* **TASK TO CARRY OUT**
In the records below, some lines hold the word "Source". Copy each of those lines.

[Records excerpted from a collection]
..............................
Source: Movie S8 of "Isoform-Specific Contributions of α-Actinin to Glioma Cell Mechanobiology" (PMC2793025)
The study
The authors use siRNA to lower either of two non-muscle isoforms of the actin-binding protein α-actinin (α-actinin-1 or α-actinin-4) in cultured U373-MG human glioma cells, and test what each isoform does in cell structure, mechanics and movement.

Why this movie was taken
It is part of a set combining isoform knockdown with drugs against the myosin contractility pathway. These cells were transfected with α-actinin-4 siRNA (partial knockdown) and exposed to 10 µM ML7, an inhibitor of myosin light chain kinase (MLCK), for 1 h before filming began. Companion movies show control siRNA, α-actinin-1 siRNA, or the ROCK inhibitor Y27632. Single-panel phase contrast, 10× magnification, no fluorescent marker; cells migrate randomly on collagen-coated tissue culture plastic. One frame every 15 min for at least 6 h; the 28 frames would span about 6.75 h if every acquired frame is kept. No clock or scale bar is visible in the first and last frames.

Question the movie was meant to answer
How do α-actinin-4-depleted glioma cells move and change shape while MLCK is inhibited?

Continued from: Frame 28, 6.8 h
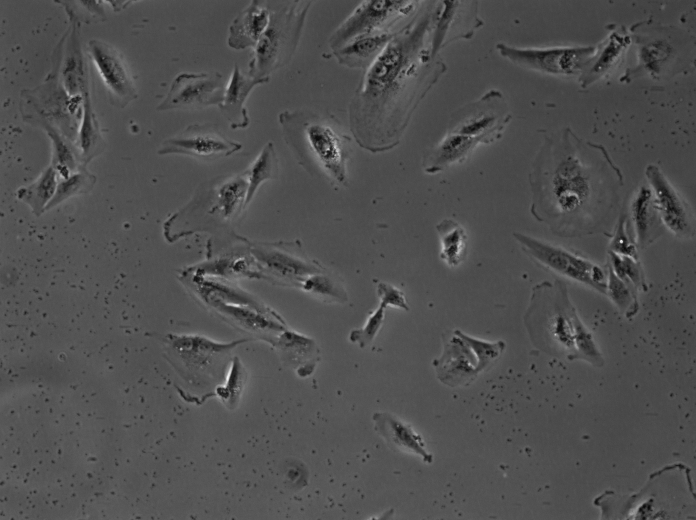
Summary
These glioma cells move by coupling actin-driven protrusion and integrin adhesion at the front to actomyosin pulling at the rear. With α-actinin-4 reduced and MLCK inhibited, protrusion and adhesion stay active, but the cells rarely turn them into sustained travel. The field is almost still for the first quarter-hour, a spindle cell collapses (0.5 h), then many cells spread (0.8–1.5 h) as activity builds over about two hours. Some lamellae collapse by 1.8 h, and edges keep cycling afterwards: ruffles gather into single fronts at 2.5–3.0 h, then shift, fade or reverse within 15–30 minutes. Two cells round and probably divide. One is a sphere at 3.2 h and two by 4.0 h; the other is a sphere by 4.5 h and two by 5.0 h. Both sets of probable daughters respread, and the second pair is still joined by a neck at 6.8 h. Most cell bodies end within about half a body length of where they began. Residual myosin activity, probably ROCK-driven, may supply the contraction that remains.

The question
The movie answers the descriptive question, but not the cause. Under this treatment the cells stay adherent, change shape vigorously and travel little; the very large flat cell at the top moves furthest, narrowing into a tongue that advances to the central cell. The ground covered by cells overlaps by 62% after 5 h, against 44% with control siRNA plus ML7, 41% with α-actinin-4 siRNA alone, 24% with control siRNA and 46% with α-actinin-4 siRNA plus Y27632. That fits slower travel when both treatments are combined, but it is one movie each, and this more crowded field raises the overlap (20% by chance, 10–14% in the others). The early spreading should not be credited to ML7: the α-actinin-4 siRNA movie with Y27632 has a similar build-up of activity, and both brighten and drift early, as if settling after handling, while control siRNA with ML7 is steady from the start. Replicate tracks and measured knockdown would settle each treatment's share.

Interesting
Probable division proceeds under MLCK inhibition (3.2–5.0 h), and a sphere also becomes two in the control siRNA movie with ML7. In HeLa cells 10 µM ML7 leaves phosphorylated myosin at the contractile ring while Y27632 perturbs it (PMC3737224), and in insect spermatocytes ML7 reverses furrows at 75–80 µM but has little effect at lower doses (PMC1888687). I am fairly confident of division, less so that ROCK or citron kinase drives it here. Imaging labelled chromatin and phosphorylated myosin light chain, with ROCK or citron kinase blocked, would test it.

The second pair is still joined at least 1.75 h after two spheres appear, while the daughters pull apart. The neck could be a midbody bridge awaiting abscission, or simple contact; my confidence is low. A midbody marker such as MKLP1 and longer filming would separate these.

The very large flat cell shows faint curved lines until 1.8 h; they have mostly gone by 2.0 h and stay absent in the sharp frames at 3.2–3.5 h. They may be actin bundles dismantled as tension falls, but wrinkles or folds would look alike. Labelled actin during ML7 addition and washout would tell. Lower tension is not a given: in fibroblasts α-actinin-4 knockdown reduced motility and adhesions but raised traction (PMC2978680), so traction force microscopy is needed here too.

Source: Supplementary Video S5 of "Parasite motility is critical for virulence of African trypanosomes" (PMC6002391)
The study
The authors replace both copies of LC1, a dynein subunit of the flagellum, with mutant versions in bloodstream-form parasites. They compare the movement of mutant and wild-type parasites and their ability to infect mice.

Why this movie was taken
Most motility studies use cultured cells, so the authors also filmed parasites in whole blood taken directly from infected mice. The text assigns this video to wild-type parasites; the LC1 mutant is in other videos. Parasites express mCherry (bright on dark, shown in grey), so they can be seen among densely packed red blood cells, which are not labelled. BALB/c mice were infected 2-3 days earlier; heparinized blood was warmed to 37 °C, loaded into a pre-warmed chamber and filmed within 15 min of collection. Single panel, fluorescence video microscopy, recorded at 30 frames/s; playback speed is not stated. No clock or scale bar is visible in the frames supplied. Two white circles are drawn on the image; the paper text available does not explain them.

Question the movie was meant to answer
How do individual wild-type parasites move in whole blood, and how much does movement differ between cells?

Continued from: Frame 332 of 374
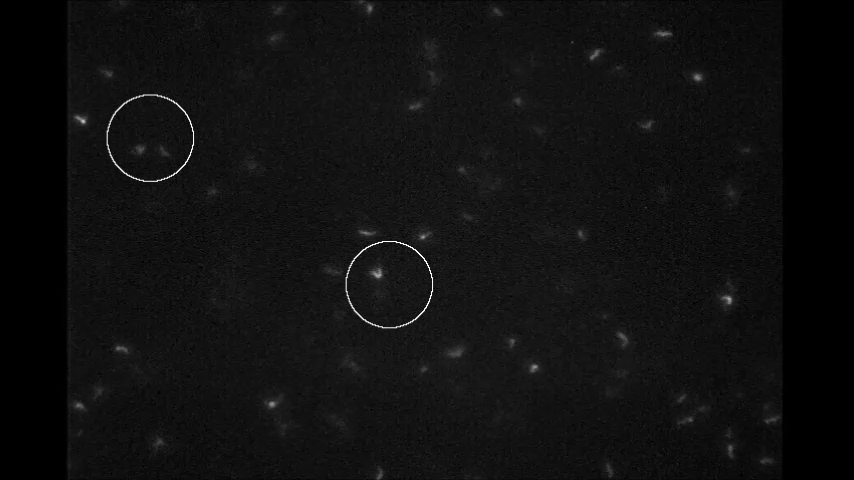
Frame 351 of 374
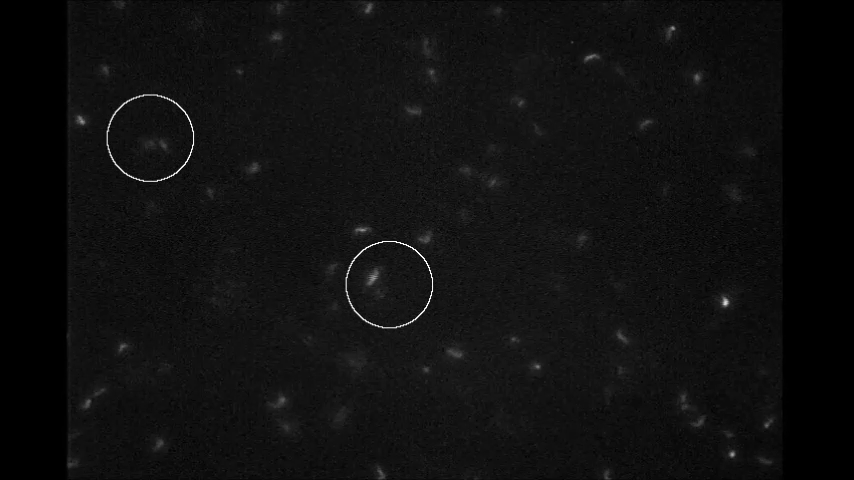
The central parasite unfolds again while creeping onward, so this cycle of bending adds only about a quarter of a body length. Its V stays compact for about 0.2 s at real-time playback, opens into a C and then an arched hook, and straightens into a slanted rod. The small shift continues the course it took up in the last interval. The rod's comb-like stripes look like video interlacing of a fast-moving body, so some of the fine "zigzags" I described may not have been real bends.

Its upper-left neighbour shows active bending clearly, going from a rod through an L, a shallow wave and an arch, then almost flat again in place.

The climbing cell to the right appears to have made only a brief run: it now blurs and slips slightly back. In the side circle, both signals dim and their gap narrows by about half a body length, consistent with neighbours shifting in depth. A lower-right parasite also moves about half a body length, while a cupped one at the far right shortens to a spot.

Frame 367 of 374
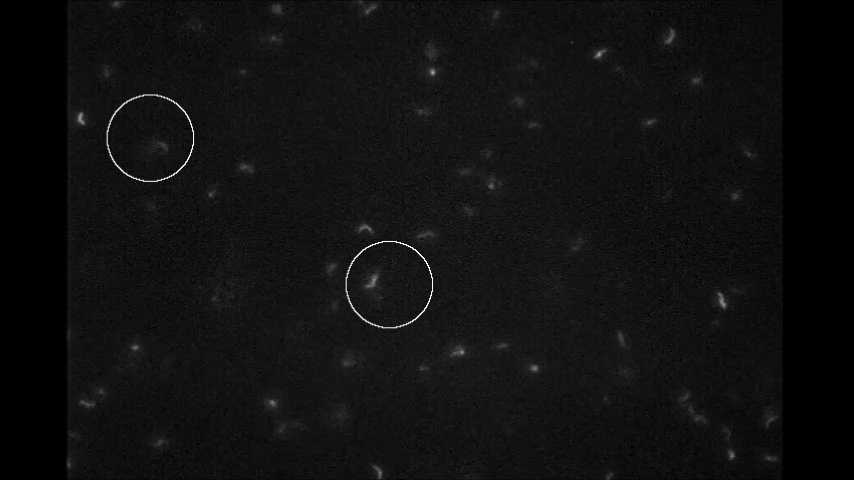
The parasites continue as they have behaved throughout, bending constantly, travelling little and differing clearly between cells. The central parasite keeps one steep axis while its ends bend in turn: its upper end hooks, the body straightens, the lower end hooks, and an upright S then tilts back to a slanted rod. Its centre creeps about a quarter of a body length in about 0.5 s at real-time playback, still in the direction of its lower end. Bends forming at both ends could mean beats that partly cancel, or a body held between red cells.

One parasite at the lower left clearly advances, by roughly two-thirds of a body length, while shortening to a spot. It is the upper of the two signals that came apart there, and its former partner stays where it was. A cell right of and below the central circle flexes and lengthens but hardly moves, so the advance is the swimmer's own rather than flow.

At the far right, a spot opens into an upright rod within about 0.3 s and stays extended, as a tilting or uncurling cell would. In the side circle, the two signals fade into haze and one faint arc returns, leaving neighbours versus division unsettled.

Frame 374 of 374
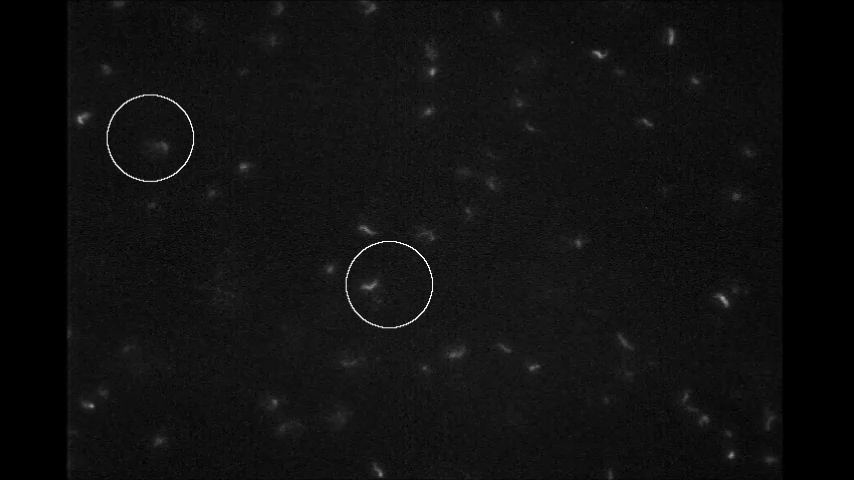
The central parasite again shows what looks like a single bend passing along its body, like the one followed during its first advance. The bend starts near the lower-left end, grows into a V at mid-body and moves a little beyond it, leaving the cell a shallow crosswise check. This takes about 0.2 s at real-time playback. The centre slips about a fifth of a body length, roughly against the bend's direction and toward the end where it started, which has led for the last 2 s. That fits a tip-to-base beat pulling the cell slowly forward, but the tip is unresolved and rolling could mimic it. In other work, forward-swimming cells beat about 18 times a second (PMC3499580), so this bend is either unusually slow or a slower flexing of the whole body; at 30 frames/s faster waves would be blurred or missed.

Its upper-left neighbour changes from an arch to a slanted wave in place, while a curved parasite at the upper right straightens. The lower-left runner fades to haze, probably leaving focus. The side-circle signals blur into a compact patch, so their relationship stays unresolved.

Across the roughly 10.4 s recorded, wild-type cells bent constantly, yet travel was slow or brief and differed between individuals.

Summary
Bloodstream-form trypanosomes swim when dynein bends the attached flagellum and cell body. From other work, tip-to-base bends pull the cell forward, while reversed beats make it tumble and turn (PMC3499580). These wild-type parasites bent throughout the 10.4 s recorded, but mostly reshaped and turned rather than travelled. A companion blood movie of the study has a clock running at 30 frames/s, so playback is probably real time.

The central parasite's small steps added up to a continuous, curving path. It advanced about 1.2 body lengths in 1.7 s (frames 93-145), crept on until it lay two body lengths from its start, swung through a wide turn, crossed back 1.6 body lengths in about 3 s (frames 213-308), then moved another body length toward its starting side. It ended about one body length from where it began. During the first advance a bend ran from its leading end to its rear in about 0.3 s, and a similar bend appeared near the end. The upper side-circle parasite ran about a body length in 0.5 s, paused, resumed and ended about two body lengths away. A lower-left cell moved nearly two body lengths in the last 4 s. Many others stayed almost in place. Without common drift, flow does not explain these movements.

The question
Largely answered in relative terms. Individual wild-type parasites in blood bend, turn and tilt continually; the best movers manage about one body length in a fast second and about half a body length per second when steadier. Cells differ clearly: of about 50 signals that could be followed nearly throughout, roughly a quarter got more than one body length from their start and a third stayed within half. The central cell's upper-left neighbour and the compact cell near the upper right changed shape but stayed within about half a body length. No cell made a long straight run. This is far from published work in which about 90% of parasites in fresh infected blood swam persistently, reaching about 30 µm/s (PMC3499580). Speeds here lack a scale, depth movement hides some travel, crowded signals may be confused, red cells are invisible, and this movie alone cannot show LC1's contribution.

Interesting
1. The central parasite swims slowly through a wide turn instead of leaving. Red cells may cage or deflect it, or occasional reversed beats may keep turning it. The path is certain; the cause is not. Tracking cells with labelled red cells, at different dilutions, would separate these explanations and test why so few swim persistently here.

2. Parasites switch between rods and compact spots, the central one in about 0.2 s (frames 213-231), and some fade independently. They probably roll, tilt or curl in three dimensions, so flat tracks may underestimate motility. Most visible shape change is slower than five cycles per second, whereas published forward beats run near 18 (PMC3499580). At 30 frames/s faster waves may be blurred or missed. Fast volumetric imaging with a flagellar-tip marker would show whether the bends in frames 125-136 and 367-374 run tip to base.

3. Both circles hold more than one signal. The central cell leaves behind a faint, hazy, stationary signal, probably another parasite out of focus. The two side-circle signals separate, merge and separate again, and the lower one also shifts by about a body length. Their centres were once nearly two body lengths apart, more than daughters joined at their posterior ends (PMC4159584) should allow, so neighbours are likelier; confidence is moderate. At the lower left one signal became two, which could be overlap or division. DNA and flagellar labels would distinguish these and show whether division limits travel.
..............................
* **TASK SOLUTION**
Source: Movie S8 of "Isoform-Specific Contributions of α-Actinin to Glioma Cell Mechanobiology" (PMC2793025)
Source: Supplementary Video S5 of "Parasite motility is critical for virulence of African trypanosomes" (PMC6002391)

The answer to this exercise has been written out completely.